### Problem to solve
Print the lines in the listing below starting at the line with "It follows one" and ending at the line with "Frame 33, 16:00 min", both included. Reproduce them exactly and omit every picture.

------

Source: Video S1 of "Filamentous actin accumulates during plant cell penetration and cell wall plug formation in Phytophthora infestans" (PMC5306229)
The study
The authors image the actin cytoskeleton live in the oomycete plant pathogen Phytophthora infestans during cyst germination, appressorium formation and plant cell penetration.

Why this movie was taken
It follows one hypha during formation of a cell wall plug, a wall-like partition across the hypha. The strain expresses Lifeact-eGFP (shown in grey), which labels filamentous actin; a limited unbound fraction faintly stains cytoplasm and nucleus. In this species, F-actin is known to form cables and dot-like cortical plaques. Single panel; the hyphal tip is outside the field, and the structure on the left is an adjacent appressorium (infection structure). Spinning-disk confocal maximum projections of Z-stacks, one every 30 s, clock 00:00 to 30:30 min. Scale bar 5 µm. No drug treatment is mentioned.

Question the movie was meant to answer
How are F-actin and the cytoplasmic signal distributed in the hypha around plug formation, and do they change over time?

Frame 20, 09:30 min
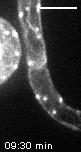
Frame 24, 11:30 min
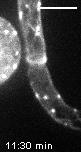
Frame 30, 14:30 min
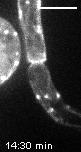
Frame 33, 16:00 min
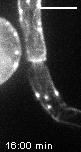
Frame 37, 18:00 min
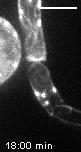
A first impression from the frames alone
Plaques and actin band drift together toward the upper segment, then the lower plaques reverse as the partition completes. Frames: plaques on both sides of the plug and the actin band creep the same way along the tube until about frame 41. The lower plaques then stop and turn back by frames 43-47, just after the neck disappears. Known: plaques of this species have been described as immobile. Inference: the cortex and cytoplasm shift as one body, and the reversal marks mechanical uncoupling across the plug. Plaque motion could then time sealing without a wall dye.

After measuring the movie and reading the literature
Actin dots turn back around plug closure
In one late-blight hypha, actin dots below a forming wall plug creep toward the growing tip for about 20 minutes and then, at about the time the plug closes, slide back 0.5 to 0.7 micrometres before they dissolve.

Not testable here: no other movie shows a closing plug, and no dye or bleaching was timed to this turn. Everything on the reversal rests on 1 of 1 hypha.

A Phytophthora infestans germ tube that empties its base walls it off with a plug. This movie is the hypha of the paper's Fig 3, tip upward. The first reader saw plaques on both sides and the actin band creep tipward, then the lower plaques turn back as the plug closed.

The motion is seen. The neighbouring appressorium drifts up only 0.33 um by frame 41, while lower plaques travel up to 23 px (about 3 um) vertically. It starts at frame 1 rather than 16, and one upper plaque stops by frame 26. After drift correction, three lower units have centroid minima at frames 41-42 and move back 0.51-0.72 um by frame 48, against about 0.07 um of background drift. Two of three have resolved turning points, at 43.8 [40.2-45.5] and 41.2 [39.0-43.0]. The third is a fusing pair whose spot-peak track does not reverse. With bright spots clipped, flow in the plaque zone changes from -0.18 to +0.11 um/min, but the rear texture only stops.

Closure falls at about frames 40-41 by eye and at 20 min, frame 41, in the paper. The turn coincides within roughly two minutes; which came first is not resolved.

The interpretation is partly supported. The cortex does not move as one body: speeds differ severalfold and lower plaques approach the band from 6.1 to 4.7 um. Loss of a tipward pull on sealing is the best explanation (about 0.5, inferred), helped by the paper's FRAP isolation. Against it, plaques brighten before closure and fuse and dissolve around the turn, one rear feature stops only at frame 46.5, and one upper plaque turns basally too. Breakdown of the dying remnant remains a serious rival (0.3).

In two movies without a closing plug, 12 of 13 and 4 of 4 tracks drift tipward, mostly with no turn-back, though one short track returns 0.52 um. This control is suggestive, not decisive.

The paper already reports tipward migration, unusual plaque dynamics and plaque loss at completion. The reversal is not in the text read or in Figs 3-4, nor in the passages opened elsewhere; the earlier plaque paper could not be found. Arrest on sealing is ordinary; the backward slide is a small addition worth checking with a wall dye.

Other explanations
1) Contraction or breakdown of the dying remnant, independent of flow. FOR: plaques fuse, brighten and dissolve and the remnant pulls into strands at f38-56; units differ in timing. AGAINST: brightening begins minutes before the turn. About 0.3.
2) Centroid artefact from fusion and saturation. FOR: left unit reverses in one method only. AGAINST: right and deep plaques do not fuse with another tracked plaque and turn in both methods; clipped images agree. About 0.1.
3) Stage or hyphal drift. FOR: landmarks move 2.4 px up and 0.5 px back; bend edge noisy. AGAINST: reversal is several-fold larger (0.5-0.7 um against 0.07). About 0.05.
4) Plug growth pushing the remnant back. FOR: wall is deposited centripetally. AGAINST: the protruding side is described as pointing tipward; band edge holds still at f44-47. About 0.05.
For the band's shift: ring sliding, as in Neurospora, or the plug's tipward protrusion explains it as well as a whole-cortex shift.

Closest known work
PMC5306229 (source, opened), nearest: same hypha, tipward plaque migration, closure time, isolation; left as new: only the turn-back of lower plaques and its rough timing. 
PMC4011870 (Neurospora septum actin, passages opened): proto-ring moves about 4 um forward before constriction; like the band shift; no basal recoil in passages read. 
PMC3098242 (Ustilago retraction septa, passages opened): septa leave empty collapsed sections; no particle reversal in passages read. 
PMC6775453 (P. palmivora nuclei, passages opened): nuclei dragged with cytoplasm; no plug closure. 
PMC2695808, PMC5745230: abstracts in search only, not opened. The earlier plaque paper (ref 21 of source) was not found, so it is unchecked.

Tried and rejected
Stage drift as whole cause of the reversal. Rigid one-body motion. Unused because they failed their own positive case: upper-segment texture flow gave about zero although upper plaques visibly move; step correlation gave no signal even within one side; automated neck width stayed 17-23 px through closure, so closure time rests on inspection and the authors' value. Outer wall edge unstable at two of three bend positions. Upper-side breakpoints scatter from f26 to f54: no common upper response at closure.

------

### Worked solution
It follows one hypha during formation of a cell wall plug, a wall-like partition across the hypha. The strain expresses Lifeact-eGFP (shown in grey), which labels filamentous actin; a limited unbound fraction faintly stains cytoplasm and nucleus. In this species, F-actin is known to form cables and dot-like cortical plaques. Single panel; the hyphal tip is outside the field, and the structure on the left is an adjacent appressorium (infection structure). Spinning-disk confocal maximum projections of Z-stacks, one every 30 s, clock 00:00 to 30:30 min. Scale bar 5 µm. No drug treatment is mentioned.

Question the movie was meant to answer
How are F-actin and the cytoplasmic signal distributed in the hypha around plug formation, and do they change over time?

Frame 20, 09:30 min
Frame 24, 11:30 min
Frame 30, 14:30 min
Frame 33, 16:00 min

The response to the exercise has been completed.